A flamboyant voice from the back yells " I'm on the wrong side ! "

Why is the rear end of a boat so tough?

It's made of stern stuff.

What happens to a sailor who stands too far aft?

He gets a stern warning.

Why is the rear of a ship so hard to impress?

Cause they only give stern looks of disapproval.

Kids career choice

I asked my son what he wanted to do for a living. He's a smart kid, I thought he wanted to be an engineer or doctor. He told me with a stern face he wanted to be a scarecrow. I didn't get it at first, but then I saw that he is outstanding in that field.

I need to be able to remember this joke when I'm sober in the morning so I'll share it here.

I thought the pirates would throw me overboard when I was caught in bed with the captain's daughter.

But thankfully they let me off with a stern warning

Happy 65th birthday to Howard Stern

...And happy 20th to his hair, happy 30th to his legs, and happy 10th to his new teeth.

Did you know that Bruce Lee had a very stern, no-nonsense father?

Serious Lee.

[Maybe OC] Did you hear about the man who got arrested for looking at stern clocks?
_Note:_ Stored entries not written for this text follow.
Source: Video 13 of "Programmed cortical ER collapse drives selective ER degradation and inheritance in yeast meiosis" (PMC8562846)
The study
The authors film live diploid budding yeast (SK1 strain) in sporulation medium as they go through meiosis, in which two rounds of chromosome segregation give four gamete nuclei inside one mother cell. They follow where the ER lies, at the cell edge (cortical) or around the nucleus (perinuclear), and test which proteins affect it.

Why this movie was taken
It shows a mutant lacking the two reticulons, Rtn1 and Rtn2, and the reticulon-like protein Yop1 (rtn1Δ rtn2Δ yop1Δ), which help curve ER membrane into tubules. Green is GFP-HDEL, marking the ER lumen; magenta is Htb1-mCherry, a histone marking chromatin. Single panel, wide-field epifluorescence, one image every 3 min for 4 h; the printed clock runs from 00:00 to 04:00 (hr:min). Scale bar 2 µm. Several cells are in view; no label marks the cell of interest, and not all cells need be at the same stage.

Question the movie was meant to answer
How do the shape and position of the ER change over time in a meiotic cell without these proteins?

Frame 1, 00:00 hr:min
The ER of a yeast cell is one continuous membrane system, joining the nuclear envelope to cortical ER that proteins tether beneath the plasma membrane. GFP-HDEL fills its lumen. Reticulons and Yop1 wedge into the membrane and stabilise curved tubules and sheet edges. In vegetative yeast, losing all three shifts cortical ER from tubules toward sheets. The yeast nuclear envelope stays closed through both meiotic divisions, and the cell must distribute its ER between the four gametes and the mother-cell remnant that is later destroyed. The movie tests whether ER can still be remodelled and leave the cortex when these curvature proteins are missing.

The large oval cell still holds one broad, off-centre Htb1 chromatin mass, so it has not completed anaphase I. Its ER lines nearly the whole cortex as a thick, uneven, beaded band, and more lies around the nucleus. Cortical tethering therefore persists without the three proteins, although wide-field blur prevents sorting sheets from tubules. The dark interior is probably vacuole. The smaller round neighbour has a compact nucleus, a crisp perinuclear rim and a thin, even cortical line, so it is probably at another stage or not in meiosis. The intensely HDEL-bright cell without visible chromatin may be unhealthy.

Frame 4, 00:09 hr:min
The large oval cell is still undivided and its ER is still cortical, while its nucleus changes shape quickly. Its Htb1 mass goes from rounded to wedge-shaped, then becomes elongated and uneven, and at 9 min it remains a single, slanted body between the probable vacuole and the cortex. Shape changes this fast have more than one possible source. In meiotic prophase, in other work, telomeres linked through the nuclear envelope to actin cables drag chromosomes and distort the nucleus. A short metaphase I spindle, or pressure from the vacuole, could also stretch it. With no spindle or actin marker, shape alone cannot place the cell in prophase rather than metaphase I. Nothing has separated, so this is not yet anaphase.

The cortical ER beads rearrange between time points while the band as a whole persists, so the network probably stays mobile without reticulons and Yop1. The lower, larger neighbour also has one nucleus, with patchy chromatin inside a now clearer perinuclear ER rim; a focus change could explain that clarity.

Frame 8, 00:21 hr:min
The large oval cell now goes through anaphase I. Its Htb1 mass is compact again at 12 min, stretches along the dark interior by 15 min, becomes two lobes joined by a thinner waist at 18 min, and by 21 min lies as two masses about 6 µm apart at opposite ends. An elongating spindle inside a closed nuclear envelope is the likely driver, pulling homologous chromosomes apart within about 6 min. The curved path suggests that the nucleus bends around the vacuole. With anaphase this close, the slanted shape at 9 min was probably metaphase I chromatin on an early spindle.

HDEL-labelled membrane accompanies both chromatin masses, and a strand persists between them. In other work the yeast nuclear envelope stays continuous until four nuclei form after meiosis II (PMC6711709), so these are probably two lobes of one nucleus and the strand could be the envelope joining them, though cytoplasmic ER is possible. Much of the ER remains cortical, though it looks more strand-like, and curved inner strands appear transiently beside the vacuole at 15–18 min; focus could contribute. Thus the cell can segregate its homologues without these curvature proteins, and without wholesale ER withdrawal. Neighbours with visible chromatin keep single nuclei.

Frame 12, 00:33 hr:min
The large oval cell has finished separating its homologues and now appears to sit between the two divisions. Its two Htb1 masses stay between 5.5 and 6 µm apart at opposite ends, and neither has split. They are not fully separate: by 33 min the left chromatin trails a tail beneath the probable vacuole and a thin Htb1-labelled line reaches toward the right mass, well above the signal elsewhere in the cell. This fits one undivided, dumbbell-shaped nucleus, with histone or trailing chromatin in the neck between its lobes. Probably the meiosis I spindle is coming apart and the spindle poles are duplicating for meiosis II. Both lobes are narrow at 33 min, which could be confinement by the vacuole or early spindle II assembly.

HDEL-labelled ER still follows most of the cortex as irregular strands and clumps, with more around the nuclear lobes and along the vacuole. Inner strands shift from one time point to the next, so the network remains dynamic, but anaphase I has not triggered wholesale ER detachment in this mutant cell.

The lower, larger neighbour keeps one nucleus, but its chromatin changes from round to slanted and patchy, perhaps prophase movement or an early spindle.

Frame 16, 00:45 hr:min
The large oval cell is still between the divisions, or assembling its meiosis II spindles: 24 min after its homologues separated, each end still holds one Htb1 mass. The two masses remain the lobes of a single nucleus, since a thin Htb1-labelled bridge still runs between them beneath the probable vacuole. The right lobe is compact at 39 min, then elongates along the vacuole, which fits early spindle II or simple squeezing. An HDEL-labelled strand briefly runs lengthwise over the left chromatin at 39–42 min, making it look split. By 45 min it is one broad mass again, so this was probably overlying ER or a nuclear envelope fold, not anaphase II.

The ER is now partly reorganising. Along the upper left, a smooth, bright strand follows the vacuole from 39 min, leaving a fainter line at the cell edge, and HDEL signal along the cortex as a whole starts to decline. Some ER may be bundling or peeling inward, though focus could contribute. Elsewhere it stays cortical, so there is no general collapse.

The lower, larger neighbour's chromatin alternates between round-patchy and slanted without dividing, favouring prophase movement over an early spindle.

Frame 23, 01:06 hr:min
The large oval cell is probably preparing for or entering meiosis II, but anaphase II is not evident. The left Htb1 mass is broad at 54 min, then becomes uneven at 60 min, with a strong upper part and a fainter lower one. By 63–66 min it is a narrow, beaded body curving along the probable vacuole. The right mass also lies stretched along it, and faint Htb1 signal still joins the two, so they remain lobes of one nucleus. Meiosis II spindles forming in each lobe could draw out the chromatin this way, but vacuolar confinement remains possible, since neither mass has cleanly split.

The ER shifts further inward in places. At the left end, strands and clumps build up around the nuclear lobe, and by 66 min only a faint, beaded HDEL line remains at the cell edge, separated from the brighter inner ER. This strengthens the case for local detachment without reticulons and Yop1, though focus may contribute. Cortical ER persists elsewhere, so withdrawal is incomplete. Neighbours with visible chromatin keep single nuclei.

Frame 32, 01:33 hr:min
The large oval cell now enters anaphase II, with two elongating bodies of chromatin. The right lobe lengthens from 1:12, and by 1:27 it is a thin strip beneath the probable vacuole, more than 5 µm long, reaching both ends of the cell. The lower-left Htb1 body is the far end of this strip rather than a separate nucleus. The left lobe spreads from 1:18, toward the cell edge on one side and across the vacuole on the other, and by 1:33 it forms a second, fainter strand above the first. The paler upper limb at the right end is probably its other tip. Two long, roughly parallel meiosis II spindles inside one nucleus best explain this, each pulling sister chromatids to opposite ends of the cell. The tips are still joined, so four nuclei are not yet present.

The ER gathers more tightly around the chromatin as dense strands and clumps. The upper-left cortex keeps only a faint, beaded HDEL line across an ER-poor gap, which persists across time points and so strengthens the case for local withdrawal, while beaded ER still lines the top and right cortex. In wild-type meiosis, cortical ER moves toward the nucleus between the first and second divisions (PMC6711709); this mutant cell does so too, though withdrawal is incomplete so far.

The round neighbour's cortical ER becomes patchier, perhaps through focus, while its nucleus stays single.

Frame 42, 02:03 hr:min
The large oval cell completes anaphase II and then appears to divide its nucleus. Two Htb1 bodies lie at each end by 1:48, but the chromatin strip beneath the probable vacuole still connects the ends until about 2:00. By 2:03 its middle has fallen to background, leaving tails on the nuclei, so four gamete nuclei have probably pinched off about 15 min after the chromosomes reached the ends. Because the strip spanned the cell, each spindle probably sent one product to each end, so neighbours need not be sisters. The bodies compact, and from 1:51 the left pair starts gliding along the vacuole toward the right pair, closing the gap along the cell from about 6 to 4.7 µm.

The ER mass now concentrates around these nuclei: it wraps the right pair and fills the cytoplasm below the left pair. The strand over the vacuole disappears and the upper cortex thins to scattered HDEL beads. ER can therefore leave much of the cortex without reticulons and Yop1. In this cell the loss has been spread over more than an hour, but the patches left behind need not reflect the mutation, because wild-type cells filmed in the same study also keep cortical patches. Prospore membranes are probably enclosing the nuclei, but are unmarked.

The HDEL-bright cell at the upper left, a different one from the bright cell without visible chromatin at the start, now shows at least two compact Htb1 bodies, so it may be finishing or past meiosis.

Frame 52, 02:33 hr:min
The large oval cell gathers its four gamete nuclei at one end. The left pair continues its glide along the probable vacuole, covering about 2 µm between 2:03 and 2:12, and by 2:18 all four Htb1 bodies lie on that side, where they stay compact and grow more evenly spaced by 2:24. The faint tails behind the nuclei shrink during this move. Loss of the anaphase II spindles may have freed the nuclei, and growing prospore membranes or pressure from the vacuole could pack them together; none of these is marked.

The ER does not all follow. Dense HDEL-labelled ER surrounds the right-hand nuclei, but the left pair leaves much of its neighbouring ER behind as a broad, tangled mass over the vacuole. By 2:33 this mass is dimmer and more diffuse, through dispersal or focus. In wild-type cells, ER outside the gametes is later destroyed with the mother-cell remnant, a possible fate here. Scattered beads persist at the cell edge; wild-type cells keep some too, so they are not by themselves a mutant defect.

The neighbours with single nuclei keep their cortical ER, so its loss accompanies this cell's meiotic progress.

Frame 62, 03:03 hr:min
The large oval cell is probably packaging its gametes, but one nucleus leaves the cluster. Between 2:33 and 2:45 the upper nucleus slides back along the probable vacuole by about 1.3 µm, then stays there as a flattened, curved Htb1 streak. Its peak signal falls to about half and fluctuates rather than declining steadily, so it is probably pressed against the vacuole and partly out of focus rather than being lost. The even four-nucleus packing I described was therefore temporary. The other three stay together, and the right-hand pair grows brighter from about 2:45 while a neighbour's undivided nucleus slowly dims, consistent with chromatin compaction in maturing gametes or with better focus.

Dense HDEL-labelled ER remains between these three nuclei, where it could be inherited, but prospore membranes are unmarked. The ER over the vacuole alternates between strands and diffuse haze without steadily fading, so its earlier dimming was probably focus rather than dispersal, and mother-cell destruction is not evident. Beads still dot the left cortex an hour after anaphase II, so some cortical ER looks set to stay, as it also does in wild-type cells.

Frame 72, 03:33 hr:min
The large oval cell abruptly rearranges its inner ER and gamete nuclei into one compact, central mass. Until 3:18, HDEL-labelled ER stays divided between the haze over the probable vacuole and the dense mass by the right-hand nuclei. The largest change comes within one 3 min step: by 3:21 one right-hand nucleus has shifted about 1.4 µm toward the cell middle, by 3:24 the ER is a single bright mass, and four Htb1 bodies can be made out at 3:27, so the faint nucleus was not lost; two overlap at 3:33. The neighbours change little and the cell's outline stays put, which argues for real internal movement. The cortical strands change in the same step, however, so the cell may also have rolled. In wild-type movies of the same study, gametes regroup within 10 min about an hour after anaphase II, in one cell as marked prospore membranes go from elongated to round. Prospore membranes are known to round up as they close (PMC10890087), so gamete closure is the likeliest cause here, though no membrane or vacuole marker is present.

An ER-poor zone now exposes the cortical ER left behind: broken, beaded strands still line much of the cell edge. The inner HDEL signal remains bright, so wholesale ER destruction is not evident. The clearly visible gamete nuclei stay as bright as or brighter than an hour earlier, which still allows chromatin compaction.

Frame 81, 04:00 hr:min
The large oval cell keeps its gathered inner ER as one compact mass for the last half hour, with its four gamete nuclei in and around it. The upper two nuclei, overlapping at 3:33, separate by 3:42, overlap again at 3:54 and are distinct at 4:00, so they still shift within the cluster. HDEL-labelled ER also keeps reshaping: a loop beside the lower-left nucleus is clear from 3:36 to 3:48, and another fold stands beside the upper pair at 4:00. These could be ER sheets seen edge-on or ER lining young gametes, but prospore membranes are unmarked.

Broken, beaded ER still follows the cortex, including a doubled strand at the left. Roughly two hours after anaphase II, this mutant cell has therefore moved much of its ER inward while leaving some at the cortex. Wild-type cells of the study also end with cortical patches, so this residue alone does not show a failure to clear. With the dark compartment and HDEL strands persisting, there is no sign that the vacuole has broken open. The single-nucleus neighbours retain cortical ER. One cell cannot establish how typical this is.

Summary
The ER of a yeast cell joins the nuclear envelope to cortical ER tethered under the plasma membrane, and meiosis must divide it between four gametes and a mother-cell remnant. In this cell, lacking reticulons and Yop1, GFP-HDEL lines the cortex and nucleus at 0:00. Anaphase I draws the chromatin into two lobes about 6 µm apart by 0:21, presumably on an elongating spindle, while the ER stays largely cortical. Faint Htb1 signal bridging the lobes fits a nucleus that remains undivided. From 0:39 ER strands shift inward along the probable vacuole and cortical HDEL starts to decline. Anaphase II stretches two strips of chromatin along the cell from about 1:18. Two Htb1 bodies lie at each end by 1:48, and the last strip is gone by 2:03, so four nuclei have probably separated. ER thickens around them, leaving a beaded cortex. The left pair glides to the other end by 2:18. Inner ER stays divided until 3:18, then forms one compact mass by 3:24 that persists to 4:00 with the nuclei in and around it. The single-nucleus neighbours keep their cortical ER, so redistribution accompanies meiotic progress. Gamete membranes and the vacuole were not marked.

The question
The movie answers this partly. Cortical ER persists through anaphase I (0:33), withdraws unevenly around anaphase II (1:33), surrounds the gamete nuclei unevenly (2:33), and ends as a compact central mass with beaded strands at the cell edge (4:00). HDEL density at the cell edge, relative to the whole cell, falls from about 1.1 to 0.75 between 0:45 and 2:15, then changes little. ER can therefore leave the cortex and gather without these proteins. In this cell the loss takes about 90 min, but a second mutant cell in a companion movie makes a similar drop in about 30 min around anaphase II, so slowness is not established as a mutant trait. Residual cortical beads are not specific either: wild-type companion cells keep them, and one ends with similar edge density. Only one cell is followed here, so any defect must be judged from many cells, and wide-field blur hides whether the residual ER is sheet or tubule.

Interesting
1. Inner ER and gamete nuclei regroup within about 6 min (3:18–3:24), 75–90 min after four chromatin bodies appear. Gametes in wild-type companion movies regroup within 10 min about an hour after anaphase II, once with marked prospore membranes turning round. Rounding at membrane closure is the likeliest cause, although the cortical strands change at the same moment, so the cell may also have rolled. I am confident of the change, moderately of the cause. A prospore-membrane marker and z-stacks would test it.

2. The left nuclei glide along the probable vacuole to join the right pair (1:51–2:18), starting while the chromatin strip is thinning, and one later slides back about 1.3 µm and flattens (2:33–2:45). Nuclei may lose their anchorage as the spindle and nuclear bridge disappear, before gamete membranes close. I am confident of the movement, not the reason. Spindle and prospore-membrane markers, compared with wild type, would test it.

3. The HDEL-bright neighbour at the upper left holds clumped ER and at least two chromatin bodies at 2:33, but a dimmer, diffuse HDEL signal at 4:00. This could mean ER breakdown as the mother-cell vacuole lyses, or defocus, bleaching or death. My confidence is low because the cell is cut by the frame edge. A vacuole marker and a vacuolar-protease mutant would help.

He was facing some serious time

Why I don't like boats

If no one bows, everyone gets stern.

The thing about boats...

If we don't bow, everyone gets stern.

What do you call a Shock Jock that goes clean?

Showered Stern. I'll see myself out.

Authorities fear 'affluenza' teen may have fled the country, but vow: 'We're going to find you'

... and give you a stern talking-to.

An wizened old Indian chief, with a stern face and feathered headdress, sees a beautiful mermaid and says…

"How."

Just think that there are jokes based on truth that can bring down governments, or jokes which make girl laugh. Many of the stern confident jokes and puns are jokes supposed to be funny, but some can be offensive. When jokes go too far, are mean or racist, we try to silence them and it will be great if you give us feedback every time when a joke become bullying and inappropriate.

We suggest to use only working stern applaud piadas for adults and blagues for friends. Some of the dirty witze and dark jokes are funny, but use them with caution in real life. Try to remember funny jokes you've never heard to tell your friends and will make you laugh.